When the word "CAFs" shows up in a line of the records below, copy that line.

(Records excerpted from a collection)
============================================================
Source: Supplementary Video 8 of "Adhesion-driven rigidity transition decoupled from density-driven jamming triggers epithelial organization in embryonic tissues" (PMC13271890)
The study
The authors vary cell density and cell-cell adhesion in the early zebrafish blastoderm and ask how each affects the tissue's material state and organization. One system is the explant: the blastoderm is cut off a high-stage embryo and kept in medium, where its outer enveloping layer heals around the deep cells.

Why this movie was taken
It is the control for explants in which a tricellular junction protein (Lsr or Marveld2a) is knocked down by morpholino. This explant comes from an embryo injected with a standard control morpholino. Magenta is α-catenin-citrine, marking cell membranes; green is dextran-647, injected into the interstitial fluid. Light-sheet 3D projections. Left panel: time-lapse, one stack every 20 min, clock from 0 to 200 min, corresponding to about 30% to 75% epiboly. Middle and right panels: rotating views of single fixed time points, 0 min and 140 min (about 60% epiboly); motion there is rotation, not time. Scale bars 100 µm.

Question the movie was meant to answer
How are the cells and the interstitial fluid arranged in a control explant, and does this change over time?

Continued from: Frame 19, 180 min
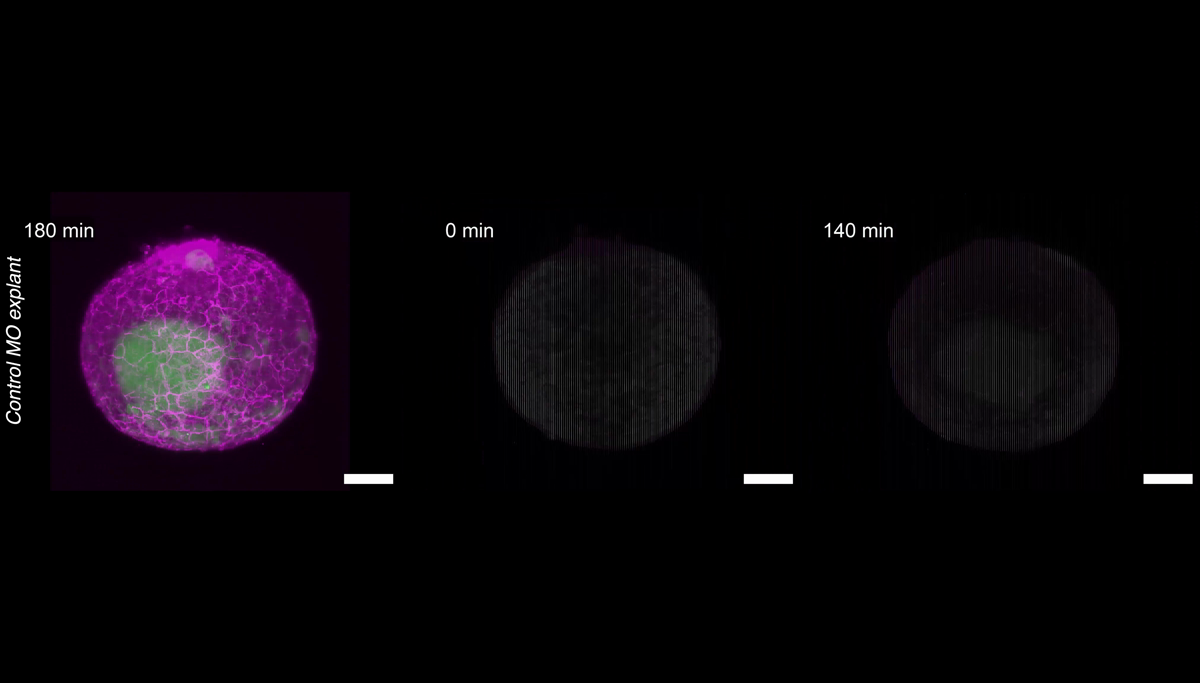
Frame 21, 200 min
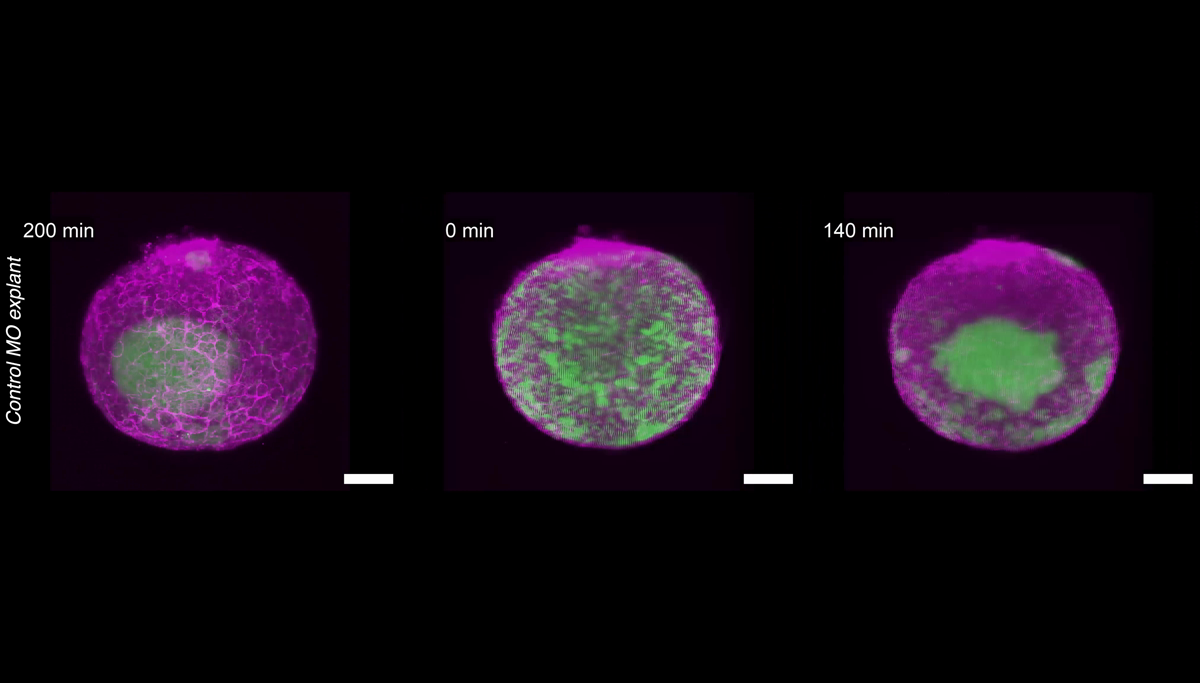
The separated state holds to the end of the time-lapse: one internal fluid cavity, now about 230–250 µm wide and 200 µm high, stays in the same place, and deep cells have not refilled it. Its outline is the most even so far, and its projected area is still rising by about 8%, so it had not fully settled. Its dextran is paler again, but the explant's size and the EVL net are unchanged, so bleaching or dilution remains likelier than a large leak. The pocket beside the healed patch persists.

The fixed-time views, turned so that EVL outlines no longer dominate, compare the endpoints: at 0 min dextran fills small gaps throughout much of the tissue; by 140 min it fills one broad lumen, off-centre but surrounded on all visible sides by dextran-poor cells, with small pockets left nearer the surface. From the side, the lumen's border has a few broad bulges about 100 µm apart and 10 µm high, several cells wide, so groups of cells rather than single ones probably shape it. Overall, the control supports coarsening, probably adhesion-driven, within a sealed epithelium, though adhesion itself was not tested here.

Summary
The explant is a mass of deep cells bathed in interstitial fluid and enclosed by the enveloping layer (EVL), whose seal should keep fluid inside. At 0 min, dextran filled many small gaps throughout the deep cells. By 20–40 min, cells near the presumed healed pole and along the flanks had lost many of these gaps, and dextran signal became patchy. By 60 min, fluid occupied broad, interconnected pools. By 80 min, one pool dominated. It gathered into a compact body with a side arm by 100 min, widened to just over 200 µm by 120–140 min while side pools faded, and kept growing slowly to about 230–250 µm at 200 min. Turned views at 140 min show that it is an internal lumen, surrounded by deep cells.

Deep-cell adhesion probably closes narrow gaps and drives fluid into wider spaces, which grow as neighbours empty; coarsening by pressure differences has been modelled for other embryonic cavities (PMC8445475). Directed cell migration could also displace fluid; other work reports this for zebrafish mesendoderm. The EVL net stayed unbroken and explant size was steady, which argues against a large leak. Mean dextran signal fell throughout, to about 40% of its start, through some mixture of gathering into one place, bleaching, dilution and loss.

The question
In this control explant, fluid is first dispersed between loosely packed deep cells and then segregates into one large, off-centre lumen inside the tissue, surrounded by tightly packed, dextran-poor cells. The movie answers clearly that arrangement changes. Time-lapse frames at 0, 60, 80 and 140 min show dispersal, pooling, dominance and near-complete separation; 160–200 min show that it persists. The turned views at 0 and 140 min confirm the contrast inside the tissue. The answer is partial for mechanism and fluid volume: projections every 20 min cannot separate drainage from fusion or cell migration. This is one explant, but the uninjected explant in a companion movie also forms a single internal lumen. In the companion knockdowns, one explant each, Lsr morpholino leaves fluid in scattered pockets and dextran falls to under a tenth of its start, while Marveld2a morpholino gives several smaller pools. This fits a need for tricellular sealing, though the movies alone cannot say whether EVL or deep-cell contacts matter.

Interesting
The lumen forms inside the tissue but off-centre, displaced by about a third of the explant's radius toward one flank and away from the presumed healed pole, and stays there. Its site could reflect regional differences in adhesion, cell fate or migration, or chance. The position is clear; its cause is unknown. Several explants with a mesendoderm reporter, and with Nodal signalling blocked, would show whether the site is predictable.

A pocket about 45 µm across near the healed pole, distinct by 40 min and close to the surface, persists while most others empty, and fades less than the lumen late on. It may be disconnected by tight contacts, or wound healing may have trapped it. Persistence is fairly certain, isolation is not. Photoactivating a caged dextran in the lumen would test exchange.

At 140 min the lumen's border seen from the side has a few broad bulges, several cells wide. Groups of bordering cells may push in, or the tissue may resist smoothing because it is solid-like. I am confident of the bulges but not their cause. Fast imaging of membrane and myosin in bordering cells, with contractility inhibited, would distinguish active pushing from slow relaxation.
============================================================
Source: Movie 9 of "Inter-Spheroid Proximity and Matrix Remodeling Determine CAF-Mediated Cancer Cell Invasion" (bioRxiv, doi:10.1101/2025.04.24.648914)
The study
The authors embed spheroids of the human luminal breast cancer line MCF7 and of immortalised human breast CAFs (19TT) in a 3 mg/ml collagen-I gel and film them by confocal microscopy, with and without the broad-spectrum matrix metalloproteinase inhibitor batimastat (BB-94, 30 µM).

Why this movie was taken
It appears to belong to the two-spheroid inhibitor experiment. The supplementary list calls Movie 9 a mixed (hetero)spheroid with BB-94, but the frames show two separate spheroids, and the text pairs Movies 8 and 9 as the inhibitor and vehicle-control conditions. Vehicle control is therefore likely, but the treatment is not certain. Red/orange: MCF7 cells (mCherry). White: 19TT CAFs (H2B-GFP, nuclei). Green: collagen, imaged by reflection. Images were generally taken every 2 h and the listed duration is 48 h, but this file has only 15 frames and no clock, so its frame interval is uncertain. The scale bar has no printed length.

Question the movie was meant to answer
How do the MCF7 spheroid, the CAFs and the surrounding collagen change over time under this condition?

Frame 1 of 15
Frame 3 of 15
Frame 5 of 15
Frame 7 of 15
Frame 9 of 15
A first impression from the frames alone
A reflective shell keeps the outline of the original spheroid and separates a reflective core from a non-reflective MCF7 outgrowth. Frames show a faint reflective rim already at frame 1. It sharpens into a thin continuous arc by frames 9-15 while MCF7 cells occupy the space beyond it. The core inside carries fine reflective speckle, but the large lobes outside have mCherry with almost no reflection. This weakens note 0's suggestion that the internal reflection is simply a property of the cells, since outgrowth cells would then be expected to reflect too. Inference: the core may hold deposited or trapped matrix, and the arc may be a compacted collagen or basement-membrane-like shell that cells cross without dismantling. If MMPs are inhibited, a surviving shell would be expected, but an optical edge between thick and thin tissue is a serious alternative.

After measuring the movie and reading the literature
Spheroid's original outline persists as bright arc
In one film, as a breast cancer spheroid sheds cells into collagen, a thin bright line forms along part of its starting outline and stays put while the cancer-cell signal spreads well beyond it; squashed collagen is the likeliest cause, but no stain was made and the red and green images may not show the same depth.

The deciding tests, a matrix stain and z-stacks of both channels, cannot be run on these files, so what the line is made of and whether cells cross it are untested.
============================================================
• **WRITTEN SOLUTION**:
The authors embed spheroids of the human luminal breast cancer line MCF7 and of immortalised human breast CAFs (19TT) in a 3 mg/ml collagen-I gel and film them by confocal microscopy, with and without the broad-spectrum matrix metalloproteinase inhibitor batimastat (BB-94, 30 µM).
It appears to belong to the two-spheroid inhibitor experiment. The supplementary list calls Movie 9 a mixed (hetero)spheroid with BB-94, but the frames show two separate spheroids, and the text pairs Movies 8 and 9 as the inhibitor and vehicle-control conditions. Vehicle control is therefore likely, but the treatment is not certain. Red/orange: MCF7 cells (mCherry). White: 19TT CAFs (H2B-GFP, nuclei). Green: collagen, imaged by reflection. Images were generally taken every 2 h and the listed duration is 48 h, but this file has only 15 frames and no clock, so its frame interval is uncertain. The scale bar has no printed length.
How do the MCF7 spheroid, the CAFs and the surrounding collagen change over time under this condition?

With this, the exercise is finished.